Ao fugir, ele se livrou também de acusações de estupro e assédio sexual de dezenas de ex-alunas. Ainda assim, segue dando aulas para professores de ioga mundo afora, em países como México e Espanha em meses recentes.

“Ele se safou”, disse a diretora australiana Eva Orner no AFI Fest, evento do American Film Institute em Los Angeles. “Um dos objetivos do filme é fazer com que as pessoas mudem o nome de seus
estúdios de ioga e parem de fazer seus treinamentos e ir a suas aulas.
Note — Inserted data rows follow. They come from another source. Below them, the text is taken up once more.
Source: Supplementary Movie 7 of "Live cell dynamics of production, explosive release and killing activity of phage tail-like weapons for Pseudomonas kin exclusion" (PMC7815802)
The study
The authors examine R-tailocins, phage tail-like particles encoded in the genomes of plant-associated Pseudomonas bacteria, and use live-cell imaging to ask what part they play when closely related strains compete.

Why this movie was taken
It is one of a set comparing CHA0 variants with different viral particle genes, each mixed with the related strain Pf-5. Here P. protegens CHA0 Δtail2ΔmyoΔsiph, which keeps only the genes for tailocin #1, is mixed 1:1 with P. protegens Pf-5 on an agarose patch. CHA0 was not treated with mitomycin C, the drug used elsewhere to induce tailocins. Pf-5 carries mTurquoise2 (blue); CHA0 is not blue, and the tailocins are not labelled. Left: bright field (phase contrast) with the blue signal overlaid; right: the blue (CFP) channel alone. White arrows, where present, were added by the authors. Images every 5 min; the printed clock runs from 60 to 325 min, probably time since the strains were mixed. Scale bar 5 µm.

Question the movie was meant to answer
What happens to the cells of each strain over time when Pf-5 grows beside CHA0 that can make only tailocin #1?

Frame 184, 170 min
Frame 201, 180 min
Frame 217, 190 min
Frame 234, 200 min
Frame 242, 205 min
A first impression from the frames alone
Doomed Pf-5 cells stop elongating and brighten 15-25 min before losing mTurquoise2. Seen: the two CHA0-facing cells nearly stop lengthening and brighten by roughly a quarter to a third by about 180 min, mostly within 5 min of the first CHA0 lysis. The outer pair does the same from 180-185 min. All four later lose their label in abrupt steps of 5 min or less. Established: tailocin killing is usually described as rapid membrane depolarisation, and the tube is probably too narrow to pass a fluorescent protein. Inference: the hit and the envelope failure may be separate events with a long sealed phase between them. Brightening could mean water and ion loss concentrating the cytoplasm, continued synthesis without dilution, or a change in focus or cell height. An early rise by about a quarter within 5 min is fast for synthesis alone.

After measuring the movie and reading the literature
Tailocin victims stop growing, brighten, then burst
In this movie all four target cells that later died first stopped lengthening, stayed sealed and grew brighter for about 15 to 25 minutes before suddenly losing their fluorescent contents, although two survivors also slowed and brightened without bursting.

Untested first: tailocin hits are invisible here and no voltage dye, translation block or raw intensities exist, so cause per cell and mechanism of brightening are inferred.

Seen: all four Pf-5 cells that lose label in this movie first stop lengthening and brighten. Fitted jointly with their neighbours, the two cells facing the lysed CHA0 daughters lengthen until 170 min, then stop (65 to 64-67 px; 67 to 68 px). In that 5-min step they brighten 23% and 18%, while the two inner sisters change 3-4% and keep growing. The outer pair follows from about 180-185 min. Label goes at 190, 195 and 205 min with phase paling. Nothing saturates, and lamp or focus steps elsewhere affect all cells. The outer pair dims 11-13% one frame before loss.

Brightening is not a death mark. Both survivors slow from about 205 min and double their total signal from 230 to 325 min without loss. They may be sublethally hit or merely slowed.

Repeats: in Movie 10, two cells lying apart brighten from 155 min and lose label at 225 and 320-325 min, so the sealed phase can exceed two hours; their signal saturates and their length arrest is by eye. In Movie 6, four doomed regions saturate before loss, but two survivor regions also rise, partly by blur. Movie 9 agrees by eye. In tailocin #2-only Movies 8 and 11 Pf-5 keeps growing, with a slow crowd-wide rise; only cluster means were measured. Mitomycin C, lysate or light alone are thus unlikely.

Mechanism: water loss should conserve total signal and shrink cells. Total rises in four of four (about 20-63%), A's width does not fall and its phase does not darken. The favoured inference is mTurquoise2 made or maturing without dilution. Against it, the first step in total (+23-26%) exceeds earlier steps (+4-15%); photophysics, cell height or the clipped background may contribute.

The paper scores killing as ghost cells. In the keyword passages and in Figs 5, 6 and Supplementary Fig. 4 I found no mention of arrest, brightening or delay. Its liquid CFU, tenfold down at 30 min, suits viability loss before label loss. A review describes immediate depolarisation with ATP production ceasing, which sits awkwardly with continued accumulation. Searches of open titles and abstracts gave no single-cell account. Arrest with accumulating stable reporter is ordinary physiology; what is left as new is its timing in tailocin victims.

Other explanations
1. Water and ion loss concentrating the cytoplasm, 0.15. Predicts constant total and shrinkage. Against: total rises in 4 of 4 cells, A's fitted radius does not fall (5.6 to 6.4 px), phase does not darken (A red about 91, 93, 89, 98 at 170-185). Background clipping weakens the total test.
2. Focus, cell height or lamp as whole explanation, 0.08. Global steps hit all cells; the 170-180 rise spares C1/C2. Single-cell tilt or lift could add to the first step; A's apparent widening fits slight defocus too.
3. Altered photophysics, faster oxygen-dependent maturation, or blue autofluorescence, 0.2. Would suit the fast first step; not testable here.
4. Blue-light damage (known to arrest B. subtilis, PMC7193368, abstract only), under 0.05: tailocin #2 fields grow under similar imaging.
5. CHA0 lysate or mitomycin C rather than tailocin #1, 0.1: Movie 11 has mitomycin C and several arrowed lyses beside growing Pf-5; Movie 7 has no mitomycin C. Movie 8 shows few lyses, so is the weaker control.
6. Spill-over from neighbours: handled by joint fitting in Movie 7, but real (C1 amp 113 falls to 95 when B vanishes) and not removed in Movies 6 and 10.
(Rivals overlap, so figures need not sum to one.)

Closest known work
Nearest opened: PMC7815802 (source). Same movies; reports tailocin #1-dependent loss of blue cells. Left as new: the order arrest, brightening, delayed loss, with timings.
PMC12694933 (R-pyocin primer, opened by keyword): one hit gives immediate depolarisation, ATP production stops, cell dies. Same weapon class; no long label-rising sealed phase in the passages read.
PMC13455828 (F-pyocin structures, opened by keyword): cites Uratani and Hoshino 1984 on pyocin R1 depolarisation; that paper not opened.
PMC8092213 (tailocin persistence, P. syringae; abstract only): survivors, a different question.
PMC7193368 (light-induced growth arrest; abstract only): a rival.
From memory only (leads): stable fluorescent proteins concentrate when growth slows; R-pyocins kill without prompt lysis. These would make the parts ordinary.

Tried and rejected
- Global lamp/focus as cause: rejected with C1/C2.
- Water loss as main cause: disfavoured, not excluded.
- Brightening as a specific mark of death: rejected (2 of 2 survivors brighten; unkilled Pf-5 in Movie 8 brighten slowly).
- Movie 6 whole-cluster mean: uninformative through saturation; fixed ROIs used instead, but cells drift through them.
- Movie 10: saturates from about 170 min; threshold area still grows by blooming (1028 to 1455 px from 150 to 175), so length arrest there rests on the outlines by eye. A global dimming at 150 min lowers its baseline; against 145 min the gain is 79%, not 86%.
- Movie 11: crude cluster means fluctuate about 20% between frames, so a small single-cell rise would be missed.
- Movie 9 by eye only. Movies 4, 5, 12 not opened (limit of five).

Quem quer ser associado a um estuprador?”

O filme é feito com 60% de imagens de arquivo, muitas com Bikram em ação, de rabinho de cavalo e microfone sem fio, fazendo piadas graciosas ou politicamente incorretas.

Na década de 1990, ele lançou um programa de treinamento de US$ 10 mil (R$ 42 mil) para professores, em que todos os participantes, incluindo Bikram, ficavam hospedados num hotel por nove semanas. Foi quando começaram os abusos, segundo suas vítimas.

Orner, ganhadora do Oscar por produzir o documentário “Um Táxi para a Escuridão”, de 2007, disse que as filmagens de “Bikram” começaram antes da explosão do movimento MeToo e das acusações contra Harvey Weinstein, em 2017.

“É preciso pôr em contexto, porque antes do MeToo as pessoas não eram solidárias. As vítimas de Bikram não eram famosas, não tinham uma plataforma. Elas perderam tudo, sua comunidade, seus amigos, seu emprego”, disse a diretora. “São as minhas heroínas.”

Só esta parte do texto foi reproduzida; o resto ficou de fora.